**INPUT DATA:**
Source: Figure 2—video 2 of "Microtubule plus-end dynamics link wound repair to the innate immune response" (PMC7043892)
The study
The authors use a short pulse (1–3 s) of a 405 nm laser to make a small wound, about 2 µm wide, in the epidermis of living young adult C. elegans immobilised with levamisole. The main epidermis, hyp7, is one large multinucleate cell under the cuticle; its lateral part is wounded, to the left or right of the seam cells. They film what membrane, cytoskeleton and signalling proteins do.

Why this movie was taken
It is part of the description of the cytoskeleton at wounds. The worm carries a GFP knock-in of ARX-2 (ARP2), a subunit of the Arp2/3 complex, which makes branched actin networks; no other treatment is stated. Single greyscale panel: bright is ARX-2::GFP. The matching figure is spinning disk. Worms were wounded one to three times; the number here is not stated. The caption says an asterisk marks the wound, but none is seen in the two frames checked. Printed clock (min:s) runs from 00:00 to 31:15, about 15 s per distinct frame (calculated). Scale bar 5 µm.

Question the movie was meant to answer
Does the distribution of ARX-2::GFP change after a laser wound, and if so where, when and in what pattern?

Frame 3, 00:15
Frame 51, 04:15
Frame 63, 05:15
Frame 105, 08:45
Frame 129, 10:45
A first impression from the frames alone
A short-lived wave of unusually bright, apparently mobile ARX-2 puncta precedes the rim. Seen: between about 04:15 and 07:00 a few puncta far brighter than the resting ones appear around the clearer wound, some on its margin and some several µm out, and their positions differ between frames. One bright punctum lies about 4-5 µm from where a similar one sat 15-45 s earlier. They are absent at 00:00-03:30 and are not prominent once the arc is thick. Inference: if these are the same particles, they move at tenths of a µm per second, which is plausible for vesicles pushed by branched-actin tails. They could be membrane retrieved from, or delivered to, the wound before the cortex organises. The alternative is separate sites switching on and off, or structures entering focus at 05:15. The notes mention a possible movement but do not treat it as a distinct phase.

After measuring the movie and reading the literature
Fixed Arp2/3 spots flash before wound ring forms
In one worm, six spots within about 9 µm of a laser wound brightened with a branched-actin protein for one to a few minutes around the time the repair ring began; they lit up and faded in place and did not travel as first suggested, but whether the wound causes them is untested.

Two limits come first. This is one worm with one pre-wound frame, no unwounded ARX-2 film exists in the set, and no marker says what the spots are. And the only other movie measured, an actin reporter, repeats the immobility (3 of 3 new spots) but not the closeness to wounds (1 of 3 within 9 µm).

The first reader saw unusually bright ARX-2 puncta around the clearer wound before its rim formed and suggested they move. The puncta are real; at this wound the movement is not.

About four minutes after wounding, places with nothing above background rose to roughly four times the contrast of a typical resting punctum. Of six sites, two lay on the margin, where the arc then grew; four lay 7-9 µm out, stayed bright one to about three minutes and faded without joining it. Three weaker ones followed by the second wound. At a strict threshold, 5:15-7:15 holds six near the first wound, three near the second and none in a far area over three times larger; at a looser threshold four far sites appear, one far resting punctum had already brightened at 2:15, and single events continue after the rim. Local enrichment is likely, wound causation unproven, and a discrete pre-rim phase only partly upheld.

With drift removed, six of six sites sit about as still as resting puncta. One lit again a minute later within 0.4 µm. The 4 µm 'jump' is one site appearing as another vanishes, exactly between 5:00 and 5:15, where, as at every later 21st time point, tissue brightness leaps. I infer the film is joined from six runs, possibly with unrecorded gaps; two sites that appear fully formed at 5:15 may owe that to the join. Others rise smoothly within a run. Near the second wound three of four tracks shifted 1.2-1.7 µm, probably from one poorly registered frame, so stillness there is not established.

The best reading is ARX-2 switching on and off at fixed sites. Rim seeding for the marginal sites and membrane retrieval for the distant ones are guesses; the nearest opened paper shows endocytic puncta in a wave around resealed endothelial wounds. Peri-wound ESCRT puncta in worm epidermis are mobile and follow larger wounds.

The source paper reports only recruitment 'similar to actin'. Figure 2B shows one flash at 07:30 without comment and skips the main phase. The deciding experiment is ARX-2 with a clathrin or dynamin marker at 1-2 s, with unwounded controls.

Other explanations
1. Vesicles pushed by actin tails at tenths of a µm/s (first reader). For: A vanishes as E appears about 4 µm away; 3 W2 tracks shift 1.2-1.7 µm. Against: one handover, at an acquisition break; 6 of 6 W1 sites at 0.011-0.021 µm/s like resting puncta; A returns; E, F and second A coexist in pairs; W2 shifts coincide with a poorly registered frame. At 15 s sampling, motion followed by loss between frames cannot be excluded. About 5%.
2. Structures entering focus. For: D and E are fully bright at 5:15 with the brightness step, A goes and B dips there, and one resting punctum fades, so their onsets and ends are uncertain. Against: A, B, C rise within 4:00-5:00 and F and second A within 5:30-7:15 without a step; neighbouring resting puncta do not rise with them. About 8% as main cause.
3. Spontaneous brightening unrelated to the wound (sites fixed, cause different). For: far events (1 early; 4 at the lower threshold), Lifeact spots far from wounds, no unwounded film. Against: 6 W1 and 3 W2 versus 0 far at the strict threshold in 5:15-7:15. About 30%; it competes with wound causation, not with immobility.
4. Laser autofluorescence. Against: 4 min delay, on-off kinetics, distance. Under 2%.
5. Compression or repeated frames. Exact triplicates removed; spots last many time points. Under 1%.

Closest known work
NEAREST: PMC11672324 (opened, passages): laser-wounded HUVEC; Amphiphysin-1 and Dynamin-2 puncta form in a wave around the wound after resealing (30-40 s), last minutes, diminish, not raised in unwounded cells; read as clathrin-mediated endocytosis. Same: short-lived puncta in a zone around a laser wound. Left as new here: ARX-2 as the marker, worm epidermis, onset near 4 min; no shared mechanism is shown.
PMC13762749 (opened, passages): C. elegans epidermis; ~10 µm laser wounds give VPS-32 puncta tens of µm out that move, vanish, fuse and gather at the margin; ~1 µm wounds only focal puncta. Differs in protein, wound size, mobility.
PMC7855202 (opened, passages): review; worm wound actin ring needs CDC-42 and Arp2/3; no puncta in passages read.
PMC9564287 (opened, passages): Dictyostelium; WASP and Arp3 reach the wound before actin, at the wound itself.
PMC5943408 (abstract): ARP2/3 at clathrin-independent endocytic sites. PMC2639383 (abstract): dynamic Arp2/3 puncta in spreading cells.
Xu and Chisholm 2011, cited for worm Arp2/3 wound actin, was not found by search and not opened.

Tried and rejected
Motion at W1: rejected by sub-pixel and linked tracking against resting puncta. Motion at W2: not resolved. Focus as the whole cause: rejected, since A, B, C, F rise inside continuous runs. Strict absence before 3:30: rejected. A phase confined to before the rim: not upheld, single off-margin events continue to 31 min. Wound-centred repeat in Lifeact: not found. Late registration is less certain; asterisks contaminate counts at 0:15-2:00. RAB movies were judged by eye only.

**WORK ORDER:**
Would you please give the number of lines in the data above that contain the string "cytoskeleton"? Reply with that number only.

**RESULT:**
2